All the Things We Do in the Dark
- Author: Saundra Mitchell
- Language: English
- Genre: Young adult novel; Psychological thriller; Mystery novel;
- Publisher: HarperTeen
- Publication date: October 29, 2019
- Awards: Lambda Literary Award for Children's and Young Adult Literature shortlist
- ISBN: 9780062852595

= All the Things We Do in the Dark =

2019 young adult novel by Saundra Mitchell

All the Things We Do in the Dark is a young adult psychological thriller novel by Saundra Mitchell, published October 29, 2019 by HarperTeen. The book was shortlisted for the Lambda Literary Award for Children's and Young Adult Literature.

== Summary ==
Because the story covers content that may be triggering for readers who are trauma survivors, the novel includes a trigger warning and resources. The novel follows 17-year-old Ava, who experienced a sexual assault in her childhood, after she finds a woman's corpse in the woods. Instead of reporting to the police, Ava "protect[s] and care[s] for her," enlisting the help of the victim's friend to solve the case.

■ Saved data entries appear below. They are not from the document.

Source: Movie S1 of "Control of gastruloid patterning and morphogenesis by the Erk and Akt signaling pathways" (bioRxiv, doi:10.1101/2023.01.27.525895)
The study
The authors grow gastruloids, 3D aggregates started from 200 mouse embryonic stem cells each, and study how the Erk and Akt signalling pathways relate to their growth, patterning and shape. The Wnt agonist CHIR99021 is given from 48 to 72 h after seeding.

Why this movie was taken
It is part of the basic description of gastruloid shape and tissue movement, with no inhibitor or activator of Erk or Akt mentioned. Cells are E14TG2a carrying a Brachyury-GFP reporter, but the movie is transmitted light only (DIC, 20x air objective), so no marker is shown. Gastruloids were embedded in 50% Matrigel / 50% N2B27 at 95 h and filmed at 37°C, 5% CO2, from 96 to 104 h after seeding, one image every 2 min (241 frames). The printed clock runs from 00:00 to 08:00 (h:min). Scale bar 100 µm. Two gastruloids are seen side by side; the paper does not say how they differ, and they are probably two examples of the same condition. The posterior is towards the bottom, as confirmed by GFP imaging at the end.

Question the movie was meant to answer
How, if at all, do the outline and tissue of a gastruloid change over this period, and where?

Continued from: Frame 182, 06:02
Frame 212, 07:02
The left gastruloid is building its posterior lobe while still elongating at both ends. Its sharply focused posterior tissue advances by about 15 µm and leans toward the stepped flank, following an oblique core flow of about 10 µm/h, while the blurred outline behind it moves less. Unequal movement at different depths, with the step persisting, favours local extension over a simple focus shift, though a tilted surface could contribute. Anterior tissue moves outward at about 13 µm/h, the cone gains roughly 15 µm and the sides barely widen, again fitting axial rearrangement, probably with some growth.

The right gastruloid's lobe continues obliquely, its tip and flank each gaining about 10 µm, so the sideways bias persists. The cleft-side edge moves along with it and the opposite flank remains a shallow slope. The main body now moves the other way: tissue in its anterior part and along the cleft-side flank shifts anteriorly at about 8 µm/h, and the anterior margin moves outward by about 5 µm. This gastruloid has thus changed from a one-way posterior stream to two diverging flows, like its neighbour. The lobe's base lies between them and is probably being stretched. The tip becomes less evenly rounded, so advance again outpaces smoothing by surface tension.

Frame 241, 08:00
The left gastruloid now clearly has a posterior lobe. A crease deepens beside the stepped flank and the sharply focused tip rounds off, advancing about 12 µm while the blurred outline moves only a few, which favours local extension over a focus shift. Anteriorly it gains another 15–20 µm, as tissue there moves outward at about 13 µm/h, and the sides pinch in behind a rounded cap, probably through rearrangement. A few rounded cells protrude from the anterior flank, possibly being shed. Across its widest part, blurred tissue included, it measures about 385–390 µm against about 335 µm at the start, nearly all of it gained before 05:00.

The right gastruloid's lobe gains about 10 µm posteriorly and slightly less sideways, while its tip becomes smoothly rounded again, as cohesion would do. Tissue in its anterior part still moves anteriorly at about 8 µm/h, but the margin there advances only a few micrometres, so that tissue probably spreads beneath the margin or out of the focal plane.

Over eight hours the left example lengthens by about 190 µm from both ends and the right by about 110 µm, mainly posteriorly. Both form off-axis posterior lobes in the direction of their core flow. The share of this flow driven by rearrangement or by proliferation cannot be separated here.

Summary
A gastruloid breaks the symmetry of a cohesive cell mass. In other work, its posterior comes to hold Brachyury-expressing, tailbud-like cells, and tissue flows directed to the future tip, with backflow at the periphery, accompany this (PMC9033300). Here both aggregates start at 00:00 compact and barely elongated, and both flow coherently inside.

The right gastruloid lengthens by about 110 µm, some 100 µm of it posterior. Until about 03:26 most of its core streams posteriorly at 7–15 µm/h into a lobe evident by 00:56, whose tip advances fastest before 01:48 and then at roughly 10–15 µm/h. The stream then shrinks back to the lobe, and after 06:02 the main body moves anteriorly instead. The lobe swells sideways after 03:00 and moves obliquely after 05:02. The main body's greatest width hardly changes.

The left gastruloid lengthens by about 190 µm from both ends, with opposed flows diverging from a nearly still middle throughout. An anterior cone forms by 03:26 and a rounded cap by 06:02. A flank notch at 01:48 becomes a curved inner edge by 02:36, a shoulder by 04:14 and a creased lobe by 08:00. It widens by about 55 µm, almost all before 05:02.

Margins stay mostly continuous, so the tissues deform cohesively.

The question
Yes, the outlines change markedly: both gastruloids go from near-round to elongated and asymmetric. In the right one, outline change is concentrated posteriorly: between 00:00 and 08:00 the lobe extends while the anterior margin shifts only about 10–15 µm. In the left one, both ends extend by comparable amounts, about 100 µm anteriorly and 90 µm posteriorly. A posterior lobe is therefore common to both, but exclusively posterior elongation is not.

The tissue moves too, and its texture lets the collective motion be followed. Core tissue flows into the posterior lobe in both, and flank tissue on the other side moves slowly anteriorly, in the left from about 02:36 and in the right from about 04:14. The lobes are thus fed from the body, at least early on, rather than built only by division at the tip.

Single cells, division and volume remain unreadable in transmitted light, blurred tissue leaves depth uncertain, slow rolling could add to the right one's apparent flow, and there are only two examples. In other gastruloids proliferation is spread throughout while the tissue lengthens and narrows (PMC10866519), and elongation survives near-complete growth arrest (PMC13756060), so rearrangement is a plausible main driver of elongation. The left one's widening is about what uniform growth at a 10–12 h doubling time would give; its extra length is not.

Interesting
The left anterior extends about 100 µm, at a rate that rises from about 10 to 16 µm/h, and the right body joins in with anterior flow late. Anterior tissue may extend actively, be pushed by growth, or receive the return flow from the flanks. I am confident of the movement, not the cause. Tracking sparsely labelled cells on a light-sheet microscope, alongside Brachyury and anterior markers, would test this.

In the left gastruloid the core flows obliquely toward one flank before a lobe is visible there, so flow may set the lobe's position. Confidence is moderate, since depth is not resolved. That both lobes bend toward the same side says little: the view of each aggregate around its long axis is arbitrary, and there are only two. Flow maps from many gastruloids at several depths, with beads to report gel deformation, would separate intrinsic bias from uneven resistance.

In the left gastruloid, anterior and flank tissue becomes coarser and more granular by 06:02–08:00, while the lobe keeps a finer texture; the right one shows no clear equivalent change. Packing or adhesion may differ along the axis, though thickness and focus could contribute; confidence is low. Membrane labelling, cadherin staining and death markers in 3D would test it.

Most characters are Caucasian with the exception of the main character's lover being Jewish and part-Korean.

== Reception ==
All the Things We Do in the Dark received a starred review from Publishers Weekly'.

Kirkus Reviews referred to the novel as a "searing, fast-paced whodunit that addresses sexual assault head-on," while Booklist called it an "insightful, cathartic read." Booklist further highlighted how "Mitchell mixes contemporary drama—the joy of first love, the pain of breaking friendships—with psychological thriller."'

Both Booklist and The Bulletin of the Center for Children’s Books highlighted the Mitchell's author's note, which includes contact information for sexual assault helplines.

School Library Journal also provided a positive review.

All the Things We Do in the Dark was shortlisted for the Lambda Literary Award for Children's and Young Adult Literature.

=== Censorship ===
All the Things We Do in the Dark has been included in several book challenges and bans across the United States. Some public libraries have deemed the novel inappropriate for young readers. In Florida, the Collier County Public School Library restricted access to the book due to objections over its sexual content. In Texas, the Midland County Public Library moved the book to an adults-only section and removed it from nearby library systems following concerns about its depiction of gender and sexuality. In Virginia, the novel was among several titles challenged in Spotsylvania County Public Schools in 2023. A community member filed objections to the book for containing mature themes, and the district temporarily removed it pending review. Although a committee recommended the title be retained, the superintendent ordered the removal of All the Things We Do in the Dark.